Records shown -
------------------------
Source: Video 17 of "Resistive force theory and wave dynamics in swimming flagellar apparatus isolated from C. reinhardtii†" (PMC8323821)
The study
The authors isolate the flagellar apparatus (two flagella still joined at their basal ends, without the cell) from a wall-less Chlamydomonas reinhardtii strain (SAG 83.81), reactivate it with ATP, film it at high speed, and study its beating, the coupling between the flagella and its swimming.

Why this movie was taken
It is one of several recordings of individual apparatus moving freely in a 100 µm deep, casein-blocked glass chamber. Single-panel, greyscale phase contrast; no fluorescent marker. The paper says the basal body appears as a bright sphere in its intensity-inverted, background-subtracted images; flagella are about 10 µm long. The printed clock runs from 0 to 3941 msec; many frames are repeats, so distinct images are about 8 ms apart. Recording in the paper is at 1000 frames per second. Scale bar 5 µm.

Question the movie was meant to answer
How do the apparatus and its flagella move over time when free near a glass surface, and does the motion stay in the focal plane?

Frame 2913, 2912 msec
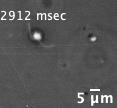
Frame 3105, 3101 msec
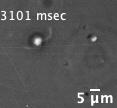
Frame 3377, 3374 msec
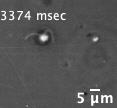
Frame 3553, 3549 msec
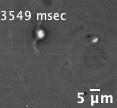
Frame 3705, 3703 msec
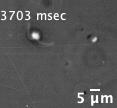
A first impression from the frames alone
The quiet flagellum changes from a smooth arc to an L-shaped kink within about 14 msec, apparently in step with its partner's beat. In the frames, the quiet flagellum is a shallow, smooth arc when the active one trails beside the sphere (2912, 3703). About 14 msec later, when the active one has looped at its base (2926, 3717), the quiet one leaves the sphere almost straight and then bends sharply part way out. The same pair of shapes appears about 21 beats apart, so it is probably beat-locked. By eye the base turns back further than the tip (roughly 35-40 versus 15-20 degrees), which weakens the earlier statement that base and tip swing equally. A flexible rod driven at its base should lag at its tip, and passive axonemes are known to resist both bending and interdoublet shear. The localised bend is the unexplained part: it could be a weak region, a counterbend from elastic links, or a small active response. If passive, the movie contains a built-in stiffness measurement of a reactivated but non-beating axoneme.

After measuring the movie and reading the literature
Idle flagellum swings with its partner, barely flexing
In one recording, the non-beating flagellum of an isolated algal flagella pair is swung once per beat by its partner and on average keeps its curved shape, flexing only slightly; a sharp kink repeated every beat was not found, though occasional irregular kinks cannot be excluded.

An isolated pair of algal flagella spins near the glass while only one flagellum beats. The first reader saw the idle one change from a smooth arc to an L-shaped kink within 14 ms and proposed a beat-locked local bend.

The named frames do look like that, but L-like shapes also occur 28 and 35 ms before them, not always at the same beat phase. I aligned 564 frames to the sphere and its slow rotation and assigned beat phase from the sphere's wobble. Over 106 beats of one apparatus, at 26.7 Hz, the idle flagellum swings in lockstep with the sphere (locking 0.99).

Averaged by phase, it is a curved arc with no fixed kink. Its tangent swings by 14.4 deg near the base and 10.6 deg near the tip, much more evenly than judged by eye. A small flexing remains: total bend is 9 deg greater, and proximal curvature 0.05 per um greater, at the kink phase. But peak curvature rises in only 43% of 63 matching frame pairs, and in one of the reader's two. A planted kink would have been seen.

Two results limit this. Single-frame proximal curvature scatters as much as in the planted-kink control and more than in the rigid control, so irregular kinks remain possible. And the flexing passes its shuffle limit in only 1 of 8 lab orientations, the one holding the key frames, so stripes or tilt may contribute. The angle swing passes in all eight.

Is it passive? Probably, but this is inferred: no chemically stopped control or full-speed original exists here. Rigid rotation leaves 1.85 deg rms; the best elastic model with shear links leaves 1.50, and shear-free rods of the same drag do worse than rigid. The movie therefore cannot measure stiffness. The outer part leads by 10-17 deg, where a simple driven rod should lag; tracing bias explains up to 9 deg at the tip.

In s013, the other movie measured, a nearly straight idle flagellum is driven at its partner's 37.5 Hz, amplitude falling from 7.0 to 2.2 deg with a 36 deg tip lag. That fits a passive filament, but not a near-rigid one, so near-rigidity is claimed for the main movie only.

The source paper mentions apparatus with one inactive flagellum and static curvature of beating ones. I found no trace of an idle flagellum there. Near-rigid behaviour is expected from the shortness of these axonemes (PMC4924999). A modest new case of known mechanics.

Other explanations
Not mutually exclusive; percentages are for each as the main cause of the small flexing.
1. Passive filament with interdoublet shear links. For: best fit, gives a small outer lead. Against: gain of 0.35 deg rms is within tracing bias; flow from the active flagellum not modelled. About 30%.
2. Halo, stripe or tracing bias. For: base in the dark ring; rigid control gives up to 9 deg false tip lead; proximal modulation passes its shuffle limit in only 1 of 8 orientations. Against: amplitude fall is absent in the rigid control; pooled change has a confidence interval clear of zero. About 30%.
3. Out-of-plane tilt changing the projected bend. Untested. About 15%.
4. Weak active response. For: outer part leads; the paper allows 'very low' activity. Against: modulation of 0.02-0.05 per um against up to about 1 in beating flagella, all locked to the partner. About 10%.
5. Weak region or hinge. Against: no fixed curvature peak in phase averages, planted kinks detected. For: scatter equals that of the planted kink, and averaging would blur a kink of variable place or timing. About 7%.

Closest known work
Nearest opened: PMC4924999 (passages): isolated beating Chlamydomonas axonemes have near-constant static curvature about pi/L and are short against the elasto-viscous length (26 um), so viscous bending is small. Same: curved, near-rigid expectation. Differs: axonemes beat. What is left as new is only the measured swing of an idle flagellum driven by its live partner.
PMC8323821 (source, opened in part): same preparation, mentions inactive partner, does not measure it.
Search hits only, not opened: PMC3973360 and PMC11098555 (two beating flagella), PMC5383814 (axoneme model with passive cross-linkers). From memory, not found with the tools: induced-bend stiffness and counterbends in Chlamydomonas flagella (Xu et al. 2016); Pelle et al. 2009 is cited in PMC4924999.

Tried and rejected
Kink repeated every beat: not found (planted-kink control). Irregular kinks: not rejected, scatter too high. Stripe or orientation artefact: rejected for the swing (8 of 8 sectors) but not for the flexing (1 of 8). Simple lagging rod: came out against in the main movie, for in s013. Stiffness measurement: not identifiable. s018-s020 as tests failed because they are simulations. A search for induced-bend stiffness papers gave nothing relevant; one last search was refused.
------------------------
Problem statement -
Look through the lines above and collect those with the word "reinhardtii".

Reply -
Source: Video 17 of "Resistive force theory and wave dynamics in swimming flagellar apparatus isolated from C. reinhardtii†" (PMC8323821)
The authors isolate the flagellar apparatus (two flagella still joined at their basal ends, without the cell) from a wall-less Chlamydomonas reinhardtii strain (SAG 83.81), reactivate it with ATP, film it at high speed, and study its beating, the coupling between the flagella and its swimming.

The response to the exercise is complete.